Your task: Your output should be the entries below, exact in every detail.
══════════
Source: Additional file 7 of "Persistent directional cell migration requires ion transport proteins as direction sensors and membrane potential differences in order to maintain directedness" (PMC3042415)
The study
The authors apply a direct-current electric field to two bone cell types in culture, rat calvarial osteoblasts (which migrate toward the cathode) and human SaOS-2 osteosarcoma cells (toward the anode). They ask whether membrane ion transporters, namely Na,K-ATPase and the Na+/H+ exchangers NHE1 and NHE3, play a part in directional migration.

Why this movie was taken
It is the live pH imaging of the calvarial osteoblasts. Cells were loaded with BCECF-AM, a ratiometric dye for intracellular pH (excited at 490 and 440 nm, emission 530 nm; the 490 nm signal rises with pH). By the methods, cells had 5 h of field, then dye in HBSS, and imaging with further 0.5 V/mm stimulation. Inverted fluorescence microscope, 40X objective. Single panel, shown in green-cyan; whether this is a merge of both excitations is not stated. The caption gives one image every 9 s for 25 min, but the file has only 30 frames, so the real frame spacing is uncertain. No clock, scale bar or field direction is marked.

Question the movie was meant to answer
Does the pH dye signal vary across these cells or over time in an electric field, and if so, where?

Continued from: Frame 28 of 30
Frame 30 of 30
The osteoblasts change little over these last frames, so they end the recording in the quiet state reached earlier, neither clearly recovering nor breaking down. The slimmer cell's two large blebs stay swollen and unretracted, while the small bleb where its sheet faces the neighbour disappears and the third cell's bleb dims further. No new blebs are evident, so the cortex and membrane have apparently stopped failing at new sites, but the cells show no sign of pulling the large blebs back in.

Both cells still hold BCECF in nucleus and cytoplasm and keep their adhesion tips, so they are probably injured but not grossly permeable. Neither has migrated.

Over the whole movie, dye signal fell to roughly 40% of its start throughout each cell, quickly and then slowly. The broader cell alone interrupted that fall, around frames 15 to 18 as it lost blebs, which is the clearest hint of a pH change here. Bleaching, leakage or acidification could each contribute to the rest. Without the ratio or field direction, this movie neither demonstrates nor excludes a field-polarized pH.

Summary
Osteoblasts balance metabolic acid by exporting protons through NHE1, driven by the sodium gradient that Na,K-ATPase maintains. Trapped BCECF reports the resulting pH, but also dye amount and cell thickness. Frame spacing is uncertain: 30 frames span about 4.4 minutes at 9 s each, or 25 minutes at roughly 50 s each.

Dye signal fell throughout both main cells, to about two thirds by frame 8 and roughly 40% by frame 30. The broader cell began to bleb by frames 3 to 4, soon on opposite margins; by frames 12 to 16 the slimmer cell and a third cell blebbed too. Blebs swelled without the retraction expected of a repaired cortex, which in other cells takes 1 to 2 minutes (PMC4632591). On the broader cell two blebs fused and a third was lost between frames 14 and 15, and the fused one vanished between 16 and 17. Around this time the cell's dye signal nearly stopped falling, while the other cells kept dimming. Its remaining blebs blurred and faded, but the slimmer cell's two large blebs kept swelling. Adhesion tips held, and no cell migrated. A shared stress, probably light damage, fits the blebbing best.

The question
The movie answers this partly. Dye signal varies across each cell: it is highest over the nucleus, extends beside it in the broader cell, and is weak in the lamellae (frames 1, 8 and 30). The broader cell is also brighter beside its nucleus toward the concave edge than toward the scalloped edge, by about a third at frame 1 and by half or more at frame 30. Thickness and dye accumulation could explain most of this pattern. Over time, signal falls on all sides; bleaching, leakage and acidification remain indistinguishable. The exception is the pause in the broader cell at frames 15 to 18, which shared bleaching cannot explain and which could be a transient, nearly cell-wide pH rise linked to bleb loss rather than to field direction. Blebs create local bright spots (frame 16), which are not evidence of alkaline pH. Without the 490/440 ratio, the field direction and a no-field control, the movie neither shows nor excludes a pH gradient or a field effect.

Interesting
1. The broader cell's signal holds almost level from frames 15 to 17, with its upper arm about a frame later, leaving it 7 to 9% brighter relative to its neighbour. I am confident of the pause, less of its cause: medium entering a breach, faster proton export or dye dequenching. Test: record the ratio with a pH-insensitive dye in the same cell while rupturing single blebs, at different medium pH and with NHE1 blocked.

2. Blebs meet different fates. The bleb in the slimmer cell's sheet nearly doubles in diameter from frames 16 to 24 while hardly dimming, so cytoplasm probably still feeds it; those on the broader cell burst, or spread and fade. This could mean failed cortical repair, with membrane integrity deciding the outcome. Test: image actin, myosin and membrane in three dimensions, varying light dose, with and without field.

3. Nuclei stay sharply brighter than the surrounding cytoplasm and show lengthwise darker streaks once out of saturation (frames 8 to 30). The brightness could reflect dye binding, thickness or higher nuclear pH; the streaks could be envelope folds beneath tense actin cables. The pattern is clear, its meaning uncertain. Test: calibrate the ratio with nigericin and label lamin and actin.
══════════
Answer to the exercise:
Source: Additional file 7 of "Persistent directional cell migration requires ion transport proteins as direction sensors and membrane potential differences in order to maintain directedness" (PMC3042415)
The study
The authors apply a direct-current electric field to two bone cell types in culture, rat calvarial osteoblasts (which migrate toward the cathode) and human SaOS-2 osteosarcoma cells (toward the anode). They ask whether membrane ion transporters, namely Na,K-ATPase and the Na+/H+ exchangers NHE1 and NHE3, play a part in directional migration.

Why this movie was taken
It is the live pH imaging of the calvarial osteoblasts. Cells were loaded with BCECF-AM, a ratiometric dye for intracellular pH (excited at 490 and 440 nm, emission 530 nm; the 490 nm signal rises with pH). By the methods, cells had 5 h of field, then dye in HBSS, and imaging with further 0.5 V/mm stimulation. Inverted fluorescence microscope, 40X objective. Single panel, shown in green-cyan; whether this is a merge of both excitations is not stated. The caption gives one image every 9 s for 25 min, but the file has only 30 frames, so the real frame spacing is uncertain. No clock, scale bar or field direction is marked.

Question the movie was meant to answer
Does the pH dye signal vary across these cells or over time in an electric field, and if so, where?

Continued from: Frame 28 of 30
Frame 30 of 30
The osteoblasts change little over these last frames, so they end the recording in the quiet state reached earlier, neither clearly recovering nor breaking down. The slimmer cell's two large blebs stay swollen and unretracted, while the small bleb where its sheet faces the neighbour disappears and the third cell's bleb dims further. No new blebs are evident, so the cortex and membrane have apparently stopped failing at new sites, but the cells show no sign of pulling the large blebs back in.

Both cells still hold BCECF in nucleus and cytoplasm and keep their adhesion tips, so they are probably injured but not grossly permeable. Neither has migrated.

Over the whole movie, dye signal fell to roughly 40% of its start throughout each cell, quickly and then slowly. The broader cell alone interrupted that fall, around frames 15 to 18 as it lost blebs, which is the clearest hint of a pH change here. Bleaching, leakage or acidification could each contribute to the rest. Without the ratio or field direction, this movie neither demonstrates nor excludes a field-polarized pH.

Summary
Osteoblasts balance metabolic acid by exporting protons through NHE1, driven by the sodium gradient that Na,K-ATPase maintains. Trapped BCECF reports the resulting pH, but also dye amount and cell thickness. Frame spacing is uncertain: 30 frames span about 4.4 minutes at 9 s each, or 25 minutes at roughly 50 s each.

Dye signal fell throughout both main cells, to about two thirds by frame 8 and roughly 40% by frame 30. The broader cell began to bleb by frames 3 to 4, soon on opposite margins; by frames 12 to 16 the slimmer cell and a third cell blebbed too. Blebs swelled without the retraction expected of a repaired cortex, which in other cells takes 1 to 2 minutes (PMC4632591). On the broader cell two blebs fused and a third was lost between frames 14 and 15, and the fused one vanished between 16 and 17. Around this time the cell's dye signal nearly stopped falling, while the other cells kept dimming. Its remaining blebs blurred and faded, but the slimmer cell's two large blebs kept swelling. Adhesion tips held, and no cell migrated. A shared stress, probably light damage, fits the blebbing best.

The question
The movie answers this partly. Dye signal varies across each cell: it is highest over the nucleus, extends beside it in the broader cell, and is weak in the lamellae (frames 1, 8 and 30). The broader cell is also brighter beside its nucleus toward the concave edge than toward the scalloped edge, by about a third at frame 1 and by half or more at frame 30. Thickness and dye accumulation could explain most of this pattern. Over time, signal falls on all sides; bleaching, leakage and acidification remain indistinguishable. The exception is the pause in the broader cell at frames 15 to 18, which shared bleaching cannot explain and which could be a transient, nearly cell-wide pH rise linked to bleb loss rather than to field direction. Blebs create local bright spots (frame 16), which are not evidence of alkaline pH. Without the 490/440 ratio, the field direction and a no-field control, the movie neither shows nor excludes a pH gradient or a field effect.

Interesting
1. The broader cell's signal holds almost level from frames 15 to 17, with its upper arm about a frame later, leaving it 7 to 9% brighter relative to its neighbour. I am confident of the pause, less of its cause: medium entering a breach, faster proton export or dye dequenching. Test: record the ratio with a pH-insensitive dye in the same cell while rupturing single blebs, at different medium pH and with NHE1 blocked.

2. Blebs meet different fates. The bleb in the slimmer cell's sheet nearly doubles in diameter from frames 16 to 24 while hardly dimming, so cytoplasm probably still feeds it; those on the broader cell burst, or spread and fade. This could mean failed cortical repair, with membrane integrity deciding the outcome. Test: image actin, myosin and membrane in three dimensions, varying light dose, with and without field.

3. Nuclei stay sharply brighter than the surrounding cytoplasm and show lengthwise darker streaks once out of saturation (frames 8 to 30). The brightness could reflect dye binding, thickness or higher nuclear pH; the streaks could be envelope folds beneath tense actin cables. The pattern is clear, its meaning uncertain. Test: calibrate the ratio with nigericin and label lamin and actin.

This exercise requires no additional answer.